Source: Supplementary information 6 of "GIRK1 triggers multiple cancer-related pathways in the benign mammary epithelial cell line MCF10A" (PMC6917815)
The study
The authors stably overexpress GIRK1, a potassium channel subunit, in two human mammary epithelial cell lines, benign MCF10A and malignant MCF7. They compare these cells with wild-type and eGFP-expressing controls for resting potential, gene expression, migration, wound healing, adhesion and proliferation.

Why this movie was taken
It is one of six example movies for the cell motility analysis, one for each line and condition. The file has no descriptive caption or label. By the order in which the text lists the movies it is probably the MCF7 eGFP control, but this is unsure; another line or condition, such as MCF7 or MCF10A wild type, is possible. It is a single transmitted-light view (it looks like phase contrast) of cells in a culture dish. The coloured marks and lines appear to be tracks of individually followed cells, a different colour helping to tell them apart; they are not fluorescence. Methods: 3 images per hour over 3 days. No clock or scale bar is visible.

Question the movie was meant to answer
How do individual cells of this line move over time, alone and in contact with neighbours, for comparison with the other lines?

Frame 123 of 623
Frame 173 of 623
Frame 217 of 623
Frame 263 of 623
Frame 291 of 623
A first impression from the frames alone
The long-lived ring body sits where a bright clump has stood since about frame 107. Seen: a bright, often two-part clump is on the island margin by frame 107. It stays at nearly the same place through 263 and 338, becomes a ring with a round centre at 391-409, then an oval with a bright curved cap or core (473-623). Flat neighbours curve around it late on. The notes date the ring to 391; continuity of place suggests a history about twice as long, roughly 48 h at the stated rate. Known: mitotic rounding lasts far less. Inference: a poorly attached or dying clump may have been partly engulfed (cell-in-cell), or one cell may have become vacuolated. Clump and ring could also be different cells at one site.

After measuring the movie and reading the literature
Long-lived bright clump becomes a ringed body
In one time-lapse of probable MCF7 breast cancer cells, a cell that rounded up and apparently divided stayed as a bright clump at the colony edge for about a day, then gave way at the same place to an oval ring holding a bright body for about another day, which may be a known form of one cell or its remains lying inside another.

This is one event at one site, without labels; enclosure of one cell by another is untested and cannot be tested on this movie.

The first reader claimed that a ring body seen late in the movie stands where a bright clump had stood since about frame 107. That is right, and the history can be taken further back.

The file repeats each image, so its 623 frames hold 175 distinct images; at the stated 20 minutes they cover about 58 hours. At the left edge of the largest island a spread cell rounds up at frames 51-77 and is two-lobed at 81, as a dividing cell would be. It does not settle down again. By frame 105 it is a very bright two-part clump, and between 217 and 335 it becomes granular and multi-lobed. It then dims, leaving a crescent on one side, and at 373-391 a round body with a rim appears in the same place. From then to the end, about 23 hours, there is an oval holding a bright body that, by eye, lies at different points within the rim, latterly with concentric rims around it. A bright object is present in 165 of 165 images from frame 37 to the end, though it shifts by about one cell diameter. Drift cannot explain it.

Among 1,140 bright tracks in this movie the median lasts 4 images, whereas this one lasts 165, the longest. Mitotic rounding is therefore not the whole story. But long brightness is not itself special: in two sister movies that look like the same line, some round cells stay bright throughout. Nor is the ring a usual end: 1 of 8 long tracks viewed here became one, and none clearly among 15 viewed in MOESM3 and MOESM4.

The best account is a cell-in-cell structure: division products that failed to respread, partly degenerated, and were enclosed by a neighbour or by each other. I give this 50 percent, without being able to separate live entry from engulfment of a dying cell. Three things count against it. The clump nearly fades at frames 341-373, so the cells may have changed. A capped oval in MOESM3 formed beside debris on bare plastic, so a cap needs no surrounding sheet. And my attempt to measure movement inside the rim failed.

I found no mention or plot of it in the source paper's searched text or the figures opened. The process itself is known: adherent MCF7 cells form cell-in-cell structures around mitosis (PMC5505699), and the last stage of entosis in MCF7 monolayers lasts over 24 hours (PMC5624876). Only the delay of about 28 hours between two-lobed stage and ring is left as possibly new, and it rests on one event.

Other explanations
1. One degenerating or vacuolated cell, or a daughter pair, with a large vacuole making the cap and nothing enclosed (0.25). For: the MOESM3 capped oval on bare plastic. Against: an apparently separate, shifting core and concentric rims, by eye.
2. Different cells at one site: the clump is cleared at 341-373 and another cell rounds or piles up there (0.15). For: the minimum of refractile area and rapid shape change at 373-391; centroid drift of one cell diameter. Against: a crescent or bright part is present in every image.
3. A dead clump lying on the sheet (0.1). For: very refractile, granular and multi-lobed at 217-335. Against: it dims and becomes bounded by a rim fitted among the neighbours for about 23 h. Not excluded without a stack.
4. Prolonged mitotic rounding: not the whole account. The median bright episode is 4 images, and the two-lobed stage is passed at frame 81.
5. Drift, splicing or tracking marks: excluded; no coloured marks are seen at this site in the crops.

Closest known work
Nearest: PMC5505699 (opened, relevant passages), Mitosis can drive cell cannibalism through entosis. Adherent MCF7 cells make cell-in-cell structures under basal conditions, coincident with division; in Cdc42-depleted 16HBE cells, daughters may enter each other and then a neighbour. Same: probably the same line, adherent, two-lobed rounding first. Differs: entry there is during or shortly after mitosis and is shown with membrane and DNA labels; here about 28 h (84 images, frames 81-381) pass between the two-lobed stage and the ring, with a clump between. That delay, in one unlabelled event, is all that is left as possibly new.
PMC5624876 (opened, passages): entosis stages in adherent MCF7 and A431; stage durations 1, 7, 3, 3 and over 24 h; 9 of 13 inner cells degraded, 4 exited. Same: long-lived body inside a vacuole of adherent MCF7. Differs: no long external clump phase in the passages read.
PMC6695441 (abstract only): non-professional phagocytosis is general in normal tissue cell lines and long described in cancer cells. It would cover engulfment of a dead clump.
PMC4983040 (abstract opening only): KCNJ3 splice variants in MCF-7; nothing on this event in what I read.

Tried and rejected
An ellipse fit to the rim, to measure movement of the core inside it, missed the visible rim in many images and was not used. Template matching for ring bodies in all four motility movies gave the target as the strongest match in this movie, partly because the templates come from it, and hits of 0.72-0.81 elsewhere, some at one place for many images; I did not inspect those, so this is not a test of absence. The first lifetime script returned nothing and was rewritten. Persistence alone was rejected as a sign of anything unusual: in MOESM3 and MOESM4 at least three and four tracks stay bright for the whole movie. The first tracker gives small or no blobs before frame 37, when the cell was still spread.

──────────

• [TASK DIRECTIONS]: Each record above needs to be reproduced exactly as written.

• [WRITTEN SOLUTION]:
Source: Supplementary information 6 of "GIRK1 triggers multiple cancer-related pathways in the benign mammary epithelial cell line MCF10A" (PMC6917815)
The study
The authors stably overexpress GIRK1, a potassium channel subunit, in two human mammary epithelial cell lines, benign MCF10A and malignant MCF7. They compare these cells with wild-type and eGFP-expressing controls for resting potential, gene expression, migration, wound healing, adhesion and proliferation.

Why this movie was taken
It is one of six example movies for the cell motility analysis, one for each line and condition. The file has no descriptive caption or label. By the order in which the text lists the movies it is probably the MCF7 eGFP control, but this is unsure; another line or condition, such as MCF7 or MCF10A wild type, is possible. It is a single transmitted-light view (it looks like phase contrast) of cells in a culture dish. The coloured marks and lines appear to be tracks of individually followed cells, a different colour helping to tell them apart; they are not fluorescence. Methods: 3 images per hour over 3 days. No clock or scale bar is visible.

Question the movie was meant to answer
How do individual cells of this line move over time, alone and in contact with neighbours, for comparison with the other lines?

Frame 123 of 623
Frame 173 of 623
Frame 217 of 623
Frame 263 of 623
Frame 291 of 623
A first impression from the frames alone
The long-lived ring body sits where a bright clump has stood since about frame 107. Seen: a bright, often two-part clump is on the island margin by frame 107. It stays at nearly the same place through 263 and 338, becomes a ring with a round centre at 391-409, then an oval with a bright curved cap or core (473-623). Flat neighbours curve around it late on. The notes date the ring to 391; continuity of place suggests a history about twice as long, roughly 48 h at the stated rate. Known: mitotic rounding lasts far less. Inference: a poorly attached or dying clump may have been partly engulfed (cell-in-cell), or one cell may have become vacuolated. Clump and ring could also be different cells at one site.

After measuring the movie and reading the literature
Long-lived bright clump becomes a ringed body
In one time-lapse of probable MCF7 breast cancer cells, a cell that rounded up and apparently divided stayed as a bright clump at the colony edge for about a day, then gave way at the same place to an oval ring holding a bright body for about another day, which may be a known form of one cell or its remains lying inside another.

This is one event at one site, without labels; enclosure of one cell by another is untested and cannot be tested on this movie.

The first reader claimed that a ring body seen late in the movie stands where a bright clump had stood since about frame 107. That is right, and the history can be taken further back.

The file repeats each image, so its 623 frames hold 175 distinct images; at the stated 20 minutes they cover about 58 hours. At the left edge of the largest island a spread cell rounds up at frames 51-77 and is two-lobed at 81, as a dividing cell would be. It does not settle down again. By frame 105 it is a very bright two-part clump, and between 217 and 335 it becomes granular and multi-lobed. It then dims, leaving a crescent on one side, and at 373-391 a round body with a rim appears in the same place. From then to the end, about 23 hours, there is an oval holding a bright body that, by eye, lies at different points within the rim, latterly with concentric rims around it. A bright object is present in 165 of 165 images from frame 37 to the end, though it shifts by about one cell diameter. Drift cannot explain it.

Among 1,140 bright tracks in this movie the median lasts 4 images, whereas this one lasts 165, the longest. Mitotic rounding is therefore not the whole story. But long brightness is not itself special: in two sister movies that look like the same line, some round cells stay bright throughout. Nor is the ring a usual end: 1 of 8 long tracks viewed here became one, and none clearly among 15 viewed in MOESM3 and MOESM4.

The best account is a cell-in-cell structure: division products that failed to respread, partly degenerated, and were enclosed by a neighbour or by each other. I give this 50 percent, without being able to separate live entry from engulfment of a dying cell. Three things count against it. The clump nearly fades at frames 341-373, so the cells may have changed. A capped oval in MOESM3 formed beside debris on bare plastic, so a cap needs no surrounding sheet. And my attempt to measure movement inside the rim failed.

I found no mention or plot of it in the source paper's searched text or the figures opened. The process itself is known: adherent MCF7 cells form cell-in-cell structures around mitosis (PMC5505699), and the last stage of entosis in MCF7 monolayers lasts over 24 hours (PMC5624876). Only the delay of about 28 hours between two-lobed stage and ring is left as possibly new, and it rests on one event.

Other explanations
1. One degenerating or vacuolated cell, or a daughter pair, with a large vacuole making the cap and nothing enclosed (0.25). For: the MOESM3 capped oval on bare plastic. Against: an apparently separate, shifting core and concentric rims, by eye.
2. Different cells at one site: the clump is cleared at 341-373 and another cell rounds or piles up there (0.15). For: the minimum of refractile area and rapid shape change at 373-391; centroid drift of one cell diameter. Against: a crescent or bright part is present in every image.
3. A dead clump lying on the sheet (0.1). For: very refractile, granular and multi-lobed at 217-335. Against: it dims and becomes bounded by a rim fitted among the neighbours for about 23 h. Not excluded without a stack.
4. Prolonged mitotic rounding: not the whole account. The median bright episode is 4 images, and the two-lobed stage is passed at frame 81.
5. Drift, splicing or tracking marks: excluded; no coloured marks are seen at this site in the crops.

Closest known work
Nearest: PMC5505699 (opened, relevant passages), Mitosis can drive cell cannibalism through entosis. Adherent MCF7 cells make cell-in-cell structures under basal conditions, coincident with division; in Cdc42-depleted 16HBE cells, daughters may enter each other and then a neighbour. Same: probably the same line, adherent, two-lobed rounding first. Differs: entry there is during or shortly after mitosis and is shown with membrane and DNA labels; here about 28 h (84 images, frames 81-381) pass between the two-lobed stage and the ring, with a clump between. That delay, in one unlabelled event, is all that is left as possibly new.
PMC5624876 (opened, passages): entosis stages in adherent MCF7 and A431; stage durations 1, 7, 3, 3 and over 24 h; 9 of 13 inner cells degraded, 4 exited. Same: long-lived body inside a vacuole of adherent MCF7. Differs: no long external clump phase in the passages read.
PMC6695441 (abstract only): non-professional phagocytosis is general in normal tissue cell lines and long described in cancer cells. It would cover engulfment of a dead clump.
PMC4983040 (abstract opening only): KCNJ3 splice variants in MCF-7; nothing on this event in what I read.

Tried and rejected
An ellipse fit to the rim, to measure movement of the core inside it, missed the visible rim in many images and was not used. Template matching for ring bodies in all four motility movies gave the target as the strongest match in this movie, partly because the templates come from it, and hits of 0.72-0.81 elsewhere, some at one place for many images; I did not inspect those, so this is not a test of absence. The first lifetime script returned nothing and was rewritten. Persistence alone was rejected as a sign of anything unusual: in MOESM3 and MOESM4 at least three and four tracks stay bright for the whole movie. The first tracker gives small or no blobs before frame 37, when the cell was still spread.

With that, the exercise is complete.